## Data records
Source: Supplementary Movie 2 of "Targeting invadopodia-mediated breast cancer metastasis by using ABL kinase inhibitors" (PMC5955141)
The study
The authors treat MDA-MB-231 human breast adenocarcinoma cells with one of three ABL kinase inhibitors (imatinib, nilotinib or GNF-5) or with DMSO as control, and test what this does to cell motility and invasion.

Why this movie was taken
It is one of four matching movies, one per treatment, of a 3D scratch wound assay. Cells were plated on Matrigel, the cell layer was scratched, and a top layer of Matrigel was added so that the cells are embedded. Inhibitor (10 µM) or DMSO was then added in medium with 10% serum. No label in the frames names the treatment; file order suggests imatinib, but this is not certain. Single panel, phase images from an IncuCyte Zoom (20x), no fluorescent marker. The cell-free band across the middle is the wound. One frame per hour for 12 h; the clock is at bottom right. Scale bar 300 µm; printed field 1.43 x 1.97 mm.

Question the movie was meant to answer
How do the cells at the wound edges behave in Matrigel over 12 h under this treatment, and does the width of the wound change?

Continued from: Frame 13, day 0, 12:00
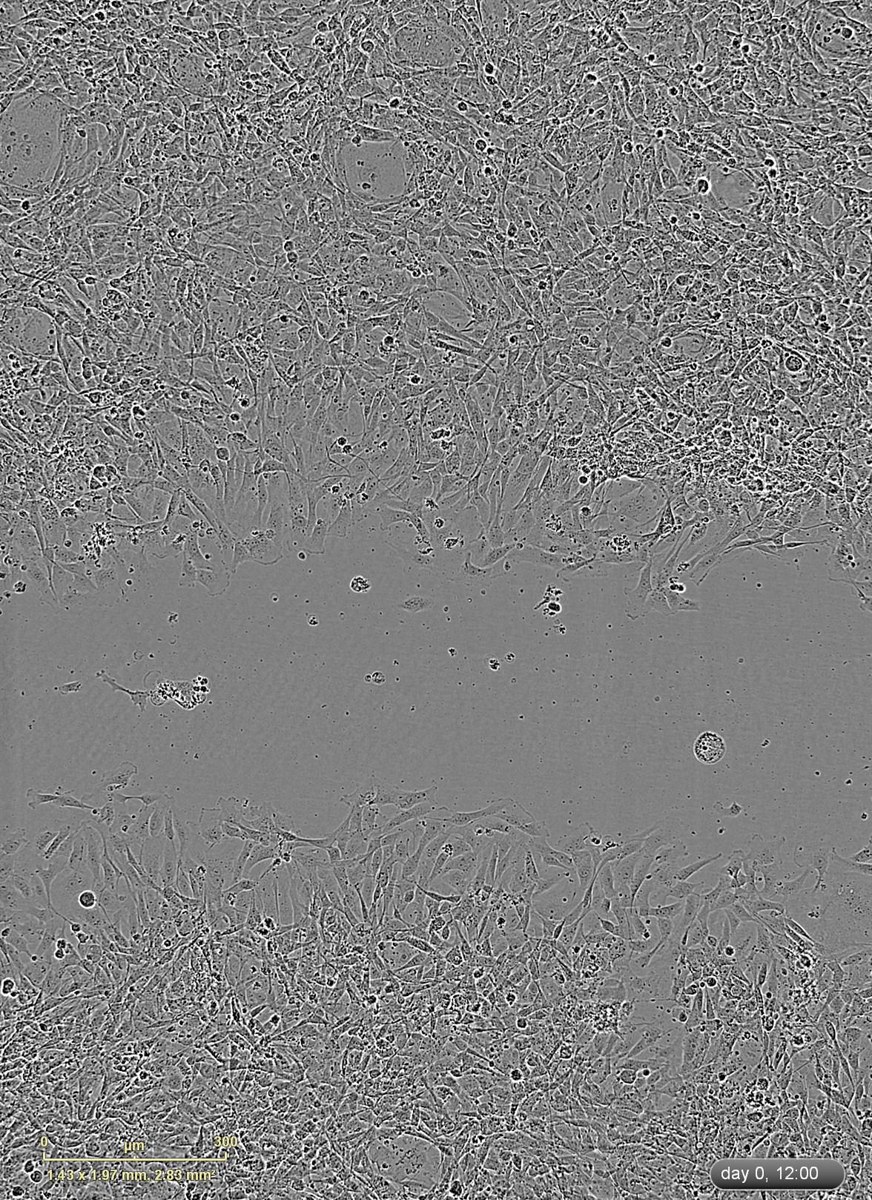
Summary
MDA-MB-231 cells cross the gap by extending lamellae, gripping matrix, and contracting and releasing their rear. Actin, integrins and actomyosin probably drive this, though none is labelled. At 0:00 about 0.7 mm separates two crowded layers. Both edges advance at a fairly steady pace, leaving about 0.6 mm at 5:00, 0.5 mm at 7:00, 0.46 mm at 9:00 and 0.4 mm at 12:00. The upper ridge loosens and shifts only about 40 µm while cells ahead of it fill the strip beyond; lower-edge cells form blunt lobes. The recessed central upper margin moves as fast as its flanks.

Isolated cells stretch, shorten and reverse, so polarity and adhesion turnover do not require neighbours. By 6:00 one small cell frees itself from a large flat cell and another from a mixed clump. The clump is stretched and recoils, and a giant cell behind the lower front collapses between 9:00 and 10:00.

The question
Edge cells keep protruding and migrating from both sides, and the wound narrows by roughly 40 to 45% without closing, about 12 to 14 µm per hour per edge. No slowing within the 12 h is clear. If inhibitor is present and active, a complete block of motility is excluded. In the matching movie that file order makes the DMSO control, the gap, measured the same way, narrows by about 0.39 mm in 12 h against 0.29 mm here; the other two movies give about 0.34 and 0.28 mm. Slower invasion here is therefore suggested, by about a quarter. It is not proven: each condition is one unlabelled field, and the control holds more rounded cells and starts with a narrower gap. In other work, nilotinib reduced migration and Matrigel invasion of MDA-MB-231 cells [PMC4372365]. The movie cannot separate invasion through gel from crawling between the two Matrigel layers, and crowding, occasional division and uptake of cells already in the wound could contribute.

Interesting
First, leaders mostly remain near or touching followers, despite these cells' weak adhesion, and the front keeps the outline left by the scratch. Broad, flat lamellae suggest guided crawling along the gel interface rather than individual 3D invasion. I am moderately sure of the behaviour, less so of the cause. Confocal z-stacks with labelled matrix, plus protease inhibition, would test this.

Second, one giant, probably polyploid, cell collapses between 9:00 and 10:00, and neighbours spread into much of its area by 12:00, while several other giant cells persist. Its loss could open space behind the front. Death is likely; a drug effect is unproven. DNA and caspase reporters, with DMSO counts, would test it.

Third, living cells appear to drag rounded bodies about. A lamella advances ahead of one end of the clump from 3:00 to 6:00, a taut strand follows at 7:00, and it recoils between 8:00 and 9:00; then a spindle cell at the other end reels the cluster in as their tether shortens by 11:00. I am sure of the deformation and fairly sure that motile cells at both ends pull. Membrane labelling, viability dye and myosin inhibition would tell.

## TO DO
Take the lines above from the one containing "It is one of" to the one containing "Continued from: Frame 13, day 0, 12:00" and retype them exactly, both ends included, with nothing added.

## TASK OUTPUT
It is one of four matching movies, one per treatment, of a 3D scratch wound assay. Cells were plated on Matrigel, the cell layer was scratched, and a top layer of Matrigel was added so that the cells are embedded. Inhibitor (10 µM) or DMSO was then added in medium with 10% serum. No label in the frames names the treatment; file order suggests imatinib, but this is not certain. Single panel, phase images from an IncuCyte Zoom (20x), no fluorescent marker. The cell-free band across the middle is the wound. One frame per hour for 12 h; the clock is at bottom right. Scale bar 300 µm; printed field 1.43 x 1.97 mm.

Question the movie was meant to answer
How do the cells at the wound edges behave in Matrigel over 12 h under this treatment, and does the width of the wound change?

Continued from: Frame 13, day 0, 12:00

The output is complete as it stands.